AIM OF THE EXERCISE: In how many lines of the records does the word "Nearby" appear? Reply with the number and nothing else.

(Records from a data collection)
______________________________

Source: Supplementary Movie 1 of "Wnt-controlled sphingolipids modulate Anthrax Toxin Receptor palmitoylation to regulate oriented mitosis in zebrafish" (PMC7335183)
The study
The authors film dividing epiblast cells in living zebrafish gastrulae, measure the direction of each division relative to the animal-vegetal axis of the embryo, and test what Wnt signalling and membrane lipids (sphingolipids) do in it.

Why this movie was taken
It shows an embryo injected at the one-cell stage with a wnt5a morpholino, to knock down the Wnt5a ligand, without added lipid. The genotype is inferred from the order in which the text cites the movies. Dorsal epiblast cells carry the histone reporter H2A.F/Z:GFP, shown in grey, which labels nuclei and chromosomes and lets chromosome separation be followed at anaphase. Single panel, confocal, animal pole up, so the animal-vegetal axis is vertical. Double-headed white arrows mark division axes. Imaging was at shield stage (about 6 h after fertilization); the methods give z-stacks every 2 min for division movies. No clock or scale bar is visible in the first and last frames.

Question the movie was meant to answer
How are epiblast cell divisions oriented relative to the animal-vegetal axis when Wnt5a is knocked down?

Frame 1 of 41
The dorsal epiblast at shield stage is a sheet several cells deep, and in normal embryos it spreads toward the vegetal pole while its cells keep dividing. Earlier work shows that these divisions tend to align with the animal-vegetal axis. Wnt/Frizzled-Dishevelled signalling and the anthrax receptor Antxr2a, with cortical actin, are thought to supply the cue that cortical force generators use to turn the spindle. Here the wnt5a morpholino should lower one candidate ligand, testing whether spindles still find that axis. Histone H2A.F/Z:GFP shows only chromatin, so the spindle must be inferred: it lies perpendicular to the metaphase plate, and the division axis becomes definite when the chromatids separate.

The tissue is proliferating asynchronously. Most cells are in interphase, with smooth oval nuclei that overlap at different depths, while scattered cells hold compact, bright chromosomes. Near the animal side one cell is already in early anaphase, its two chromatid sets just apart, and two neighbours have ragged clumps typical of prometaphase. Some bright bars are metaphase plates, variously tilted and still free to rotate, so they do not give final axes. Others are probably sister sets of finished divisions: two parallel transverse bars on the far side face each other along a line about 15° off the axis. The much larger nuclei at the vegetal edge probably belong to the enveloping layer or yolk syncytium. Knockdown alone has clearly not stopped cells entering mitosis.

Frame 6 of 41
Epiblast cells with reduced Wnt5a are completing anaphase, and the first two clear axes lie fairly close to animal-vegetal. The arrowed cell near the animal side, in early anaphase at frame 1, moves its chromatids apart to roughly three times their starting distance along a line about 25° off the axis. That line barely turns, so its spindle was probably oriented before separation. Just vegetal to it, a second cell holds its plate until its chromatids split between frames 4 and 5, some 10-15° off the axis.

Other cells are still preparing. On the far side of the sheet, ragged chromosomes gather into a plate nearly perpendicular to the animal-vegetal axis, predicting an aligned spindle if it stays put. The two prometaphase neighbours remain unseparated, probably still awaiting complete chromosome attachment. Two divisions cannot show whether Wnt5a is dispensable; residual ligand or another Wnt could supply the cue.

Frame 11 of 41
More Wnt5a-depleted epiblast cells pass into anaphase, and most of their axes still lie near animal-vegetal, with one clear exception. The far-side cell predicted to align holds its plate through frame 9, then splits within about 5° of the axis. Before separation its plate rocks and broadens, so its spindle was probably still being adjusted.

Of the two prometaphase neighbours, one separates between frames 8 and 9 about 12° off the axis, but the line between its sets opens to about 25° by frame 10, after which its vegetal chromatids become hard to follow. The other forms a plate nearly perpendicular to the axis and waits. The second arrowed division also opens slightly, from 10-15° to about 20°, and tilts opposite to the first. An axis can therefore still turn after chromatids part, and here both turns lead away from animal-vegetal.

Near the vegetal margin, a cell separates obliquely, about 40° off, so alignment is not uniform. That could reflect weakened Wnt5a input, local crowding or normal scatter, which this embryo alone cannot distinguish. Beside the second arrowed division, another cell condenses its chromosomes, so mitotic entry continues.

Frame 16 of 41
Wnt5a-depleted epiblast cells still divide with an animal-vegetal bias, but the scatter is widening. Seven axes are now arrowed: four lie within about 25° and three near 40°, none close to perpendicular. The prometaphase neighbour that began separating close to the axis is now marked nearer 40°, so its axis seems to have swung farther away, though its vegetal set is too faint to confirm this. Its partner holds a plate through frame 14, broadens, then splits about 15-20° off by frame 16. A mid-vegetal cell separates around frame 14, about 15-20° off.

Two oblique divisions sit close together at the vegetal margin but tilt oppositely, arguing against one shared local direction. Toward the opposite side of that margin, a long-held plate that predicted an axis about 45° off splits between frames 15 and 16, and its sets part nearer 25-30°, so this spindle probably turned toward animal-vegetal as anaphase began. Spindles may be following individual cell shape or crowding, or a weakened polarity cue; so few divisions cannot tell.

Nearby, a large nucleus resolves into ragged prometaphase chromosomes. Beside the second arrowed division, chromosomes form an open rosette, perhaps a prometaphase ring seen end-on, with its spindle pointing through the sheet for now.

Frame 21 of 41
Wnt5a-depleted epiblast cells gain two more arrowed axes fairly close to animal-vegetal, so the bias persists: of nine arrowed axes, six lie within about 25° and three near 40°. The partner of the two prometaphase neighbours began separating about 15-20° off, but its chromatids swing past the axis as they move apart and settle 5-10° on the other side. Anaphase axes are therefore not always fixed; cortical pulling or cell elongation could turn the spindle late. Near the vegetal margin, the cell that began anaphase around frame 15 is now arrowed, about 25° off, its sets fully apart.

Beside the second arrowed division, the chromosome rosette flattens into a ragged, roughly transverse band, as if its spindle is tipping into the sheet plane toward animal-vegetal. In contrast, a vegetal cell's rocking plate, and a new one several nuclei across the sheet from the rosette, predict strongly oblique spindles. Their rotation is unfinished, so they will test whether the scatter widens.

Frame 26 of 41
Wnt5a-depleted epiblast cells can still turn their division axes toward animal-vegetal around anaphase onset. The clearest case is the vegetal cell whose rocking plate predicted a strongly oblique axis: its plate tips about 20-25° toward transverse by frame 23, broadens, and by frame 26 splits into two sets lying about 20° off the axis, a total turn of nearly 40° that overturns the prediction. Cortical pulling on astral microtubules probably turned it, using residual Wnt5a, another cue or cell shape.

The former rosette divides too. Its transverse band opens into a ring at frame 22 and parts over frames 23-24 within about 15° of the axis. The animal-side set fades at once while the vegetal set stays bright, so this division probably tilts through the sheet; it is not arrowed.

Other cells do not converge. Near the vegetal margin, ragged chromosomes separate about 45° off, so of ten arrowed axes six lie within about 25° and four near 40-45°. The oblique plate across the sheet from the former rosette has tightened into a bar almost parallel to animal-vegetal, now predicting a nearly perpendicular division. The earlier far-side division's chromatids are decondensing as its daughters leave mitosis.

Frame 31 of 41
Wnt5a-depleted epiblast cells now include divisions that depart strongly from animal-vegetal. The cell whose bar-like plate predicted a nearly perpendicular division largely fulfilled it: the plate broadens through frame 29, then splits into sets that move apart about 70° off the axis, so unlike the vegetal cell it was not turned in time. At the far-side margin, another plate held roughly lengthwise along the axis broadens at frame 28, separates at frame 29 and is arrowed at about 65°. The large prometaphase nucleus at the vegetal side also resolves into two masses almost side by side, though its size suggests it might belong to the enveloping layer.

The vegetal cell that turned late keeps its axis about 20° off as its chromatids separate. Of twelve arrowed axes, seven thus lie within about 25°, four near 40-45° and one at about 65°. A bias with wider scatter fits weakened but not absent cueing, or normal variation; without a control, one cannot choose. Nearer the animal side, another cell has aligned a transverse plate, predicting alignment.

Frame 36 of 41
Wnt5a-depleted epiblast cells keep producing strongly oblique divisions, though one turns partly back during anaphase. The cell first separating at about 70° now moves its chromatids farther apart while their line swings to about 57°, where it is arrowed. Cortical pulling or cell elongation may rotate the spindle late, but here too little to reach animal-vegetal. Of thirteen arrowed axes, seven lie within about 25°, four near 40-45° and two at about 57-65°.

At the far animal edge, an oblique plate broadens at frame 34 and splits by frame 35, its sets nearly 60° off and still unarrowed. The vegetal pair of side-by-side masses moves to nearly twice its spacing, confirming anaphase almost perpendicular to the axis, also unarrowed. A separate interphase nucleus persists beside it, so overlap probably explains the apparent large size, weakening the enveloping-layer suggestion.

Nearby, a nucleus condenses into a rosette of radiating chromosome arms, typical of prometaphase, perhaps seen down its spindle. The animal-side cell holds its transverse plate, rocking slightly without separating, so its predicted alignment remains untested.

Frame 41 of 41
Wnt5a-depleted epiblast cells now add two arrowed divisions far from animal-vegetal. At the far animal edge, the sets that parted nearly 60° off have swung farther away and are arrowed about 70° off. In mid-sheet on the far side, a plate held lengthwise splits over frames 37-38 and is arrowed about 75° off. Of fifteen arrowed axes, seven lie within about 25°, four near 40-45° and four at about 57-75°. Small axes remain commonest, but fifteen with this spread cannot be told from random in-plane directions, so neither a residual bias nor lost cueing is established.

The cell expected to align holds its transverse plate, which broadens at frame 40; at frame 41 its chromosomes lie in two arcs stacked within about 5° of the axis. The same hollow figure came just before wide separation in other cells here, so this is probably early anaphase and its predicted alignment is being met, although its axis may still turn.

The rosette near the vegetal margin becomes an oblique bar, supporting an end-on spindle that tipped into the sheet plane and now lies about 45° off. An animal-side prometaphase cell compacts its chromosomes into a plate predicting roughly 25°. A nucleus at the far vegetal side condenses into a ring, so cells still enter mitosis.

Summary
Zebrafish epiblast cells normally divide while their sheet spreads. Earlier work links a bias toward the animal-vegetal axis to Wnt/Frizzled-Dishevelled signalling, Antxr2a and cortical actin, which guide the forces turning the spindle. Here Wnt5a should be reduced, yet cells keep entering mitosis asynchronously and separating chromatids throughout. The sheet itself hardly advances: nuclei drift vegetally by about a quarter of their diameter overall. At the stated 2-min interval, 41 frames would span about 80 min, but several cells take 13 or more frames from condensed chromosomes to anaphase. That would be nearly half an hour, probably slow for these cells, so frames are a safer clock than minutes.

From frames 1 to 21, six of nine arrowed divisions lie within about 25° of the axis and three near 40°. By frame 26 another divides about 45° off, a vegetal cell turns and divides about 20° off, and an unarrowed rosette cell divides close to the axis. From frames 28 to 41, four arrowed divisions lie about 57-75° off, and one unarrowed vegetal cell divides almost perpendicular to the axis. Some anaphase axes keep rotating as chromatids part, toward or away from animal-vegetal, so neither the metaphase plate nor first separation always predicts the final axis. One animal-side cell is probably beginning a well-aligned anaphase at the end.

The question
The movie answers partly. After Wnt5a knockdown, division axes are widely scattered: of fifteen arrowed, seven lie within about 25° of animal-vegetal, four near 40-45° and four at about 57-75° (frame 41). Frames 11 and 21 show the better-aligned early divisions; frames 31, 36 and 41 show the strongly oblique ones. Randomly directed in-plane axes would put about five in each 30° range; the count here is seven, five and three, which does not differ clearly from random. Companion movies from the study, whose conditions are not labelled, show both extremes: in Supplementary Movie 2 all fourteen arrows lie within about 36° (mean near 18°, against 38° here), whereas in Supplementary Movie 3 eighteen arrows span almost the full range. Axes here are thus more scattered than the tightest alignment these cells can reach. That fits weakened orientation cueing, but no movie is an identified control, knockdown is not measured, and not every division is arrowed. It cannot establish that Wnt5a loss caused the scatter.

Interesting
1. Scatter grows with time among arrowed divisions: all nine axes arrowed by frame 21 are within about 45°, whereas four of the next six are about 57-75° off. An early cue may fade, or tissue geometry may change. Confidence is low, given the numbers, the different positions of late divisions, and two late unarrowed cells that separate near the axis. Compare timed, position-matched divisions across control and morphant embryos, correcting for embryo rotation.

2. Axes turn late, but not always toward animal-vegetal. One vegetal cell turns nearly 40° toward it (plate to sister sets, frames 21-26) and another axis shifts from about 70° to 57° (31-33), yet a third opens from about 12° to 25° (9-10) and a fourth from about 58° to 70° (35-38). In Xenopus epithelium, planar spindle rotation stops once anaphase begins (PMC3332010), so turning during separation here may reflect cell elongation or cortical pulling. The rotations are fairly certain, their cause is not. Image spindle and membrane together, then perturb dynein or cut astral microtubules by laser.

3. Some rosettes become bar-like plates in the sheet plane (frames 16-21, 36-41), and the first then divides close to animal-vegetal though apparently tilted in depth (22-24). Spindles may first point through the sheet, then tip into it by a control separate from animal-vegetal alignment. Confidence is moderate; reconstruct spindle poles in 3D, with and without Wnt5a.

______________________________

SOLUTION TO THE PROBLEM: 2